Los árboles se ladearon cuando el duro brazo bronceado se deslizó bajo las rodillas para levantarla y, un instante después, los hombros de Laura estaban apretados contra la hierba. Miró el rostro de Rye enmarcado por el cielo azul, luego, su virilidad que se balanceaba y, de inmediato se estiró para asirla y guiarla a su lugar… Él era como terciopelo sólido, ella, líquida, y la primera embestida fue para Laura una explosión de deseo que no había experimentado desde la última vez que celebró el acto con Rye. Y entonces comenzó, rítmico y fluido. Y dejaron de ser él y ella para ser, sencillamente, ellos… uno.
Se arquearon juntos bajo el sol estival que se derramaba sobre la espalda de él, mientras se movía proyectando una sombra cambiante sobre el rostro y los hombros de Laura. El diente de ballena se balanceaba desde la clavícula al hueco del cuello de la mujer y siguió, luego, golpeando como un péndulo contra el mentón.

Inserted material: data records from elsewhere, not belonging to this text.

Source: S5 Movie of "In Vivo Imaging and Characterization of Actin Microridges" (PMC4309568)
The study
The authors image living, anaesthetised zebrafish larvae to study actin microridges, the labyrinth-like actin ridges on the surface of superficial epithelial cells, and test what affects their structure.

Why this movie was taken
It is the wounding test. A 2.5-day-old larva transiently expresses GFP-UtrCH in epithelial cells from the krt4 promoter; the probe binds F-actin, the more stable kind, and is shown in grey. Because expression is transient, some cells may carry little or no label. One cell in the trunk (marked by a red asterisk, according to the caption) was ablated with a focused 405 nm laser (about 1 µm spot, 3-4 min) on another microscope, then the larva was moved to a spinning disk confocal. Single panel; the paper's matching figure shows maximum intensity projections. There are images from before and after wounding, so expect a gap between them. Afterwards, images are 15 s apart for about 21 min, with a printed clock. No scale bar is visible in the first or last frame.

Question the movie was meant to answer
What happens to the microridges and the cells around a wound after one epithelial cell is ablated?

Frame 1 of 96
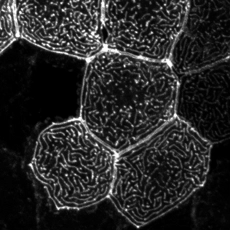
The superficial epithelial cells of the larval skin form a sealed, tightly joined sheet here, and it appears to be in its unwounded state: every labelled cell keeps closed, fairly straight borders, and none is collapsed or drawn toward a neighbour. GFP-UtrCH reports F-actin in two places. At the borders, actin lines cell contacts and brightens where several cells meet. On each apical surface, it fills the microridges, narrow membrane folds supported by actin and, in other work, thought to help hold mucus and perhaps store membrane.

Ridge pattern differs between cells. The lower-left cell carries long, winding ridges, while the central cell has shorter ones that give way to dots in its middle, probably peg-like protrusions or ridge fragments. Near borders, ridges tend to run parallel to the junction, suggesting that the cell edge helps orient them. The dark areas beside these cells are probably neighbours with little or no probe rather than holes, since expression is transient; dimmer cells at the right still show ridges.

Laser ablation will remove one cell, testing whether its neighbours reshape toward the gap and whether their microridges keep this labyrinth or reorganise as local tension and actin activity change.

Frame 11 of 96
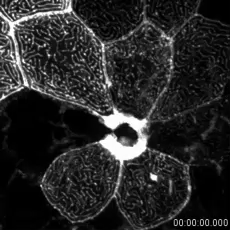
The neighbours are closing over the central cell, which was the ablation target and is now gone. The clock reads zero, but several minutes of laser exposure and transfer went unimaged, so the speed of this closure can't be read.

The surrounding cells have stretched into wedges that converge on a small remaining gap, ringed by intense F-actin. This resembles the contracting actomyosin ring that forms around laser-damaged cells in zebrafish embryo surface epithelium [PMC5665469], though myosin isn't labelled and crawling could contribute. The ring breaks where the unlabelled left neighbour reaches the gap, suggesting that much of its actin belongs to labelled neighbours, but it is also intense beside the dim right-hand cells, so remains of the labelled target could add signal.

Microridges persist in most neighbours, so wounding has not dissolved the labyrinth everywhere. The upper central cell is the exception: before wounding it carried bright, distinct short ridges, and it now shows mainly fine dots over diffuse F-actin. It may have reorganised its cortex or been injured by the laser itself. In the upper-left neighbour, ridges near the wound run along its tapering edge, probably following stretch. Ridges in the lower left cell look finer and dimmer; actin recruitment to the margin could contribute, but the upper left cell dims by a similar amount, so altered imaging contrast explains at least part.

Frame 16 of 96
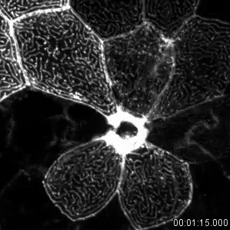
The neighbours keep drawing the wound shut, slowly: over 75 seconds the gap shrinks modestly while its F-actin ring stays intense and tightens. The ring's two arms come closer where the unlabelled left neighbour reaches in, and cell borders still converge on it. This fits purse-string contraction, though without a myosin marker crawling remains possible. Granular signal inside the gap could be remnants of the dead cell or actin at the advancing margin.

Actin also changes away from the wound. The upper central neighbour builds a bright, star-shaped focus at its far corner, with diffuse F-actin spreading beside its right border. Pull transmitted through the stretched cell may be reinforcing that junction or triggering local cortical contraction. In the lower right cell, a compact actin patch disperses within about 45 seconds, suggesting fast turnover.

Ridges in the two lower cells now look clearer and more continuous, so their earlier faintness was probably temporary or partly focus, which weakens the idea that the ring was depleting their actin.

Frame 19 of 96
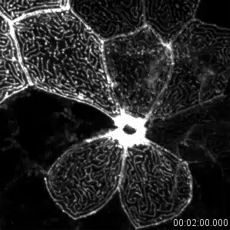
The neighbours are now closing the wound faster: in 45 seconds the gap falls to roughly a third of its area, after shrinking only modestly over the previous 75. The outer edge of the F-actin ring also draws in, so the margin is tightening rather than merely filling the hole, as a purse-string would. Its two arms have joined across the unlabelled left neighbour's side, perhaps squeezing that cell's tip off the margin. The far corners of several neighbours shift slightly toward the wound, suggesting that pull crosses whole cells.

The lower left cell gathers F-actin along its border with the left neighbour, with a ragged fringe beyond it that could be protrusion or overlap.

Farther out, the star-shaped focus condenses into a compact junctional spot. Curved, branching F-actin strands in the dim right neighbour's territory change shape between frames; one overlaps the lower right cell's outer edge, and by 2:00 another lies in the upper right neighbour and reaches its border, where ridges locally fade. Because these strands run across surface-cell borders, they probably lie deeper, perhaps as ruffles of basal cells, which migrate after wounding while the surface layer contracts [PMC7721437]. The upper central cell stays dotted, but ridges persist elsewhere, some pointing toward the wound in the lower cells.

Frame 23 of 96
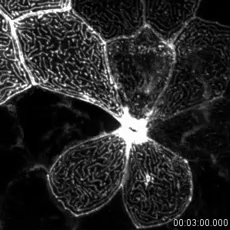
The neighbours have nearly sealed the wound: within a minute the gap narrows from an oval to a slit, with most of the loss in the first 30 seconds. The F-actin mass also becomes narrower, mainly because its left margin moves inward, so contraction continues alongside filling of the centre. The signal is too bright to resolve individual cell margins, so true membrane sealing can't be judged.

The border between the two lower cells thickens with F-actin next to the wound, probably reinforcing a junction under tension. The lower left cell's ragged fringe thins, so it was probably a transient protrusion or overlap.

Ridges near the wound in both lower cells now converge on it more clearly, suggesting that pull orients them. The upper central cell, which had already lost its distinct ridges when imaging resumed, keeps its dots and gains a bright diffuse F-actin streak beside its right border that then weakens; its far border has bent inward, perhaps through local cortical contraction. A new F-actin cluster forms in the lower right cell within about 30 seconds, while ridges around it persist.

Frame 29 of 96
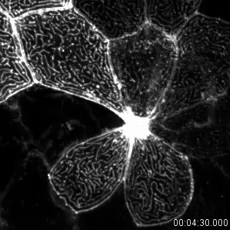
The neighbours close the last visible opening, but more slowly than before: the slit thins gradually for about 75 seconds and is gone by 4:30. The F-actin mass hardly shrinks meanwhile, so this final step looks more like opposing margins meeting, or actin filling the centre, than further large contraction. Saturated signal still hides whether new junctions have formed. The neighbours remain stretched into wedges, with ridges in both lower cells still pointing at the closure site, so closing the hole hasn't yet released the pull.

The lower right cell's F-actin cluster disperses within about 45 seconds, briefly leaving ridges that radiate from its site before a winding pattern returns. A contractile pulse could gather ridges this way without destroying them, though local assembly is also possible. The upper right neighbour shows a bright spot at 3:45-4:00, but it sits on an F-actin strand that runs across the border with the right neighbour, so it more likely belongs to moving actin beneath the surface sheet than to that cell's own cortex. Ridges around it look blurred or broken. The upper central cell stays mostly dotted, so its distinct ridges have not recovered.

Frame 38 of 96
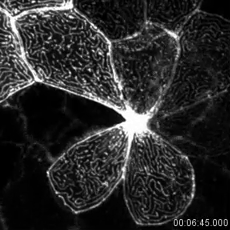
The neighbours now hold the closed site under tension while their cortex keeps remodelling. They remain wedge-shaped and converge on an intense F-actin mass that loses about a sixth of its area, so the wound machinery hasn't disassembled 2 minutes after the gap vanished and seems to keep drawing in slowly, though saturation hides any actin turnover inside.

In both lower cells, ridges nearest the wound line up more clearly toward it, those of the lower left cell partly as rows of short fragments, while ridges farther away keep winding. This graded pattern supports local pull as the orienting cue. The lower right cell also gathers a brief ridge cluster beside the shared border at 5:45-6:00. The lower left cell's border with the left neighbour gains F-actin by 5:00, bulges near the wound, then thins to a ragged fringe by 6:00, another transient protrusion or overlap.

The upper right neighbour regains clearer ridges once the bright spot has gone, while faint F-actin strands still cross its lower border, so its surface pattern was probably blurred rather than dismantled. The upper central cell stays mostly dotted; its far corner re-brightens, and an F-actin strand appears just inside its far border, perhaps a tension-bearing cable or cell overlap.

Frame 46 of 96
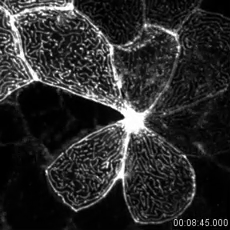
The neighbours are still under tension, and the pull now seems to be reshaping cells well beyond the closed site. The F-actin mass keeps contracting, losing nearly a fifth of its area in two minutes, so it is now about a third smaller than when the gap vanished. Meanwhile the two lower cells thicken the far end of their shared border into a bright wedge, mostly between 7:00 and 7:45, and it persists. They are probably reinforcing a corner that carries load, since diffuse F-actin also gathers alongside it in the lower right cell.

In that cell, the winding loops farther from the wound give way to shorter, straighter ridges running obliquely, so reorganisation has spread past the wound-facing end. Ridges probably break and rejoin as the cortex is strained. The lower left cell gathers a small knot of bright ridges near the shared border by 8:30, perhaps a local contractile pulse.

The upper central cell's far border bows inward toward its inner strand, leaving a deep notch. Local contraction could do this, as could the adjoining cell pushing or sliding over it. Its distinct ridges still haven't returned.

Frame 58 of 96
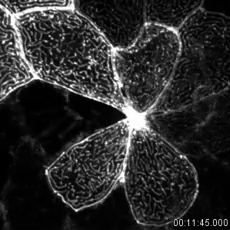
The neighbours keep tightening the site while their surfaces remodel in patches: the F-actin mass loses about another fifth of its area over three minutes. It sends a blunt finger into the lower right cell at 9:15 and withdraws it by about 10:45; its edges then look more granular. This may be the margin starting to disassemble as it contracts, though saturation hides its core.

The upper central cell's brighter diffuse patch fades and its dots and short ridge pieces stand out, but those pieces do not get longer and its overall F-actin level hardly changes, so there is no clear rebuilding yet. A spray of F-actin fans from its notched corner by 11:15, so that junction probably still carries load.

The upper left neighbour draws ridges into a star-shaped cluster at 9:15 that becomes smaller but is still recognisable at 11:45, so this gathering outlasts the brief foci seen elsewhere. The lower left cell's knot disperses, while its ridges persist, supporting a brief pulse. Ridges in both lower cells still point toward the wound. Around 10:00-10:45, branching F-actin strands run through the dim right neighbour and across its borders, again probably from a deeper layer.

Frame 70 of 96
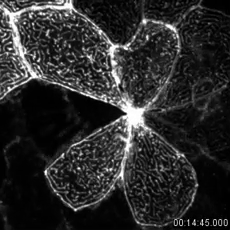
The neighbours hold their wedge shapes while the F-actin at the closed site goes on condensing. The mass loses roughly another fifth of its area in three minutes and is now less than half as large as when the gap vanished, so contraction, loss of actin or both continue long after the hole has closed.

Remodelling is also strong at borders. The two lower cells lose the bright wedge at the far end of their shared border after about 13:45, while F-actin builds closer to the wound by 14:15 and sends a short branch into the lower left cell. Load may have shifted along this junction. The upper central cell's border with the upper left neighbour thickens unevenly, with a diffuse F-actin fringe on the upper central side, probably local reinforcement.

The upper central cell's inner strand breaks into pieces, so it was not a lasting cable. Dots and short ridges persist there without a labyrinth. The lower left cell's ridges become more fragmented, whereas the lower right cell keeps longer wound-directed ones, so recovery is not uniform.

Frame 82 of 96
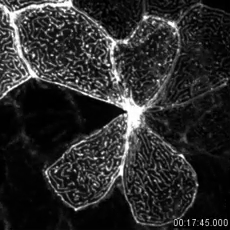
The neighbours stop condensing the closed site, and their surface ridges change unevenly. The F-actin mass, after shrinking since closure, enlarges by about a quarter between 15:15 and 17:45 and changes shape, extending late along the lower cells' shared border and sending short spikes between the two upper cells. This could be actin spreading into the junctions that meet there, or the margin loosening. The lower cells' side branch is gone by 16:15, and the upper central cell's diffuse border fringe fades, so both were temporary reinforcement.

The lower left cell recovers modestly: some fragments join into longer, winding pieces by 17:15-17:45, so the earlier breakup was partly reversible. Short pieces probably fuse end to end. The lower right cell keeps long ridges aimed at the wound, suggesting that its pull or stretch persists, whereas ridges in the upper left neighbour have largely lost the alignment they had around closure.

The upper central cell's far side shifts slightly away from the wound, perhaps relaxing. Short ridges gather beside its far border, but its middle remains mostly dots. In the upper right neighbour, F-actin strands run along the border it shares with this cell, consistent with stretch, and a small F-actin ring sits beside its lower border at 15:45-16:45, possibly another deeper structure.

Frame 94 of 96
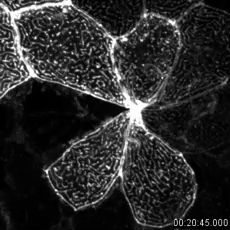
The neighbours keep the wound closed while the F-actin at its centre redistributes along the borders that meet there. The mass changes from a blunt block into a star, with a thicker arm between the two upper cells and another along the lower right cell's outer border. Meanwhile, the lower cells' shared border thins near the wound, mostly after 19:15, so its earlier extension was temporary. This probably reflects a changing load among junctions, or the ring being remodelled into ordinary contacts, although saturation hides its core.

The upper central cell's far notch flattens into a smoother curve, supporting relaxation there. Its labyrinth still hasn't returned: the short ridges beside that border give way to scattered dots, and a faint F-actin arc forms nearer the wound by 19:45.

The lower left cell's ridges become finer and shorter again, so its recovery wasn't steady. The lower right cell keeps wound-directed ridges, suggesting lasting stretch. A small actin hook near its wound-facing tip shows that local assembly continues.

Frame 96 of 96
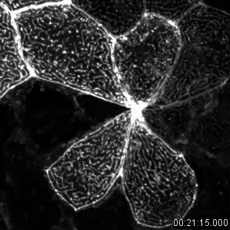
The neighbours still hold the wound closed, and their smaller actin structures turn over within seconds while the overall arrangement stays put. In 30 seconds the lower right cell's hook breaks into faint pieces, and the upper central cell's arc fades, so both were brief local assemblies. The F-actin arm along the lower right cell's outer border thins and turns granular. This weakens the earlier reading of a steady redistribution into junctions; the arms probably grow and shrink as load or actin assembly fluctuates. A small diffuse patch appears in that cell's middle, perhaps another short pulse, while its ridges still point toward the wound.

Over the movie, the neighbours close the hole within minutes but remain wedge-shaped around dense F-actin at 21 minutes. Microridges survive this, realigning, fragmenting and partly rejoining, probably with changing cortical tension alongside their ordinary turnover. Alignment lasts in the lower right cell but has largely faded in the lower left and upper left cells. The upper central cell, which lost its distinct ridges before imaging resumed, has not regained them, so its recovery must take longer than was imaged, if it occurs.

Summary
Superficial epithelial cells form a sealed sheet, with F-actin lining their contacts and supporting surface microridges. Before wounding, the labelled cells have closed borders and distinct ridges, and the target's middle is dotted (frame 1). After an unimaged gap, the target is gone at 0:00, its neighbours converge on a small hole ringed by dense F-actin, and the upper central cell has lost its distinct ridges to dots and diffuse actin. The ring tightens and the hole shrinks by roughly 30% until 1:15, faster until about 2:30, and is no longer visible by 4:30. A contractile purse-string probably drives this, though crawling may contribute. The cells stay wedge-shaped while the actin mass keeps shrinking, to less than half its size at closure by 14:45; it then enlarges somewhat and becomes star-shaped. Ridges near the wound align toward it, most strongly around closure or soon after. By 21:15 this alignment remains in the lower right cell but has largely faded in the lower left and upper left cells, and the upper central cell has not recovered.

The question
The neighbours stretch into the vacated space and close it beneath an intense F-actin ring, while microridges persist in most of them but reorganise. Ridges align toward the wound, break into shorter pieces or dots, and rejoin in places. The movie answers the question partly. Frames 1 and 11 show the change across the gap, 11–29 show closure, and 38, 70 and 96 show lasting stretch and ridge remodelling. The earliest response is missing, saturation hides whether junctions sealed, and force is not measured. In the same study's movie of microridge dynamics with no reported wound (S3), ridges also break and rejoin within minutes and run along the converging borders of a cell corner. Breakage and rejoining alone are therefore not evidence of a wound response, and part of the alignment may follow from the tapered cell shape.

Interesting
1. Ridges gather into bright foci in several neighbours: the lower right cell's cluster fades within about a minute, while the upper left cell's star remains recognisable for over two minutes (frames 22–58). They could be contractile pulses triggered by calcium or tension. The foci are clear, but their cause is a guess. Imaging calcium, myosin and actin together, in wounded and unwounded skin, would test this.

2. The upper central cell goes from distinct ridges to dots and diffuse actin before imaging resumes and stays that way, while the lower right cell keeps long aligned ridges (frames 1, 11 and 96). Strain or contraction may differ between cells, or the laser may have injured one. The matching of this cell across the gap rests on its corners and neighbours and looks secure; the cause is uncertain. Myosin inhibition, strain mapping and sham laser exposure nearby could separate these.

3. Curved F-actin strands on the wound's right side change shape within 15 seconds and run across the borders of surface cells (frames 16–29 and 51–54). They probably lie beneath the sheet, perhaps in basal cells, which in other larval skin wounds migrate while the superficial layer contracts as a purse-string [PMC7721437]. I am fairly sure they cross borders, but not which cells they belong to. Separate labels for the two layers, with optical sections instead of projections, would test it.

Laura se elevaba, saliendo al encuentro de cada embestida, contemplando el placer en el rostro de Rye, que desnudaba los dientes y aspiraba el aire a grandes sorbos trémulos. Él bajó la cabeza para ver cómo se unían los cuerpos, y Laura también. Cuando aceleró el ritmo, las briznas pincharon los hombros de la mujer, y su cabeza se apretó con más fuerza contra la tierra. Cerró los ojos y cabalgó con él las olas a medida que el cuerpo de Rye provocaba la respuesta del suyo. Fue creciendo y quemando, hasta que empezaron los abrazos internos y un grito ronco brotó de su garganta. Cuando se aproximaba su propio climax, Rye gimió y la embistió con tal fuerza que Laura resbaló debajo de él sobre la tierra, y, sin darse cuenta, se aferró de puñados de hierba en busca de algo a lo cual sujetarse.
Recibió cada gramo de fuerza hasta que su cuerpo se estremeció y alcanzó la plenitud. El grito de Rye flotó sobre el prado mientras se derramaba en ella, y el estremecimiento final le hizo brotar una lluvia chispeante de sudor, que le brilló sobre los hombros.
Cayó sobre los pechos de ella, exhausto, y se quedó así, jadeando hasta que percibió la risa silenciosa que elevaba el pecho de Laura. Levantó la cabeza para mirarla a los ojos.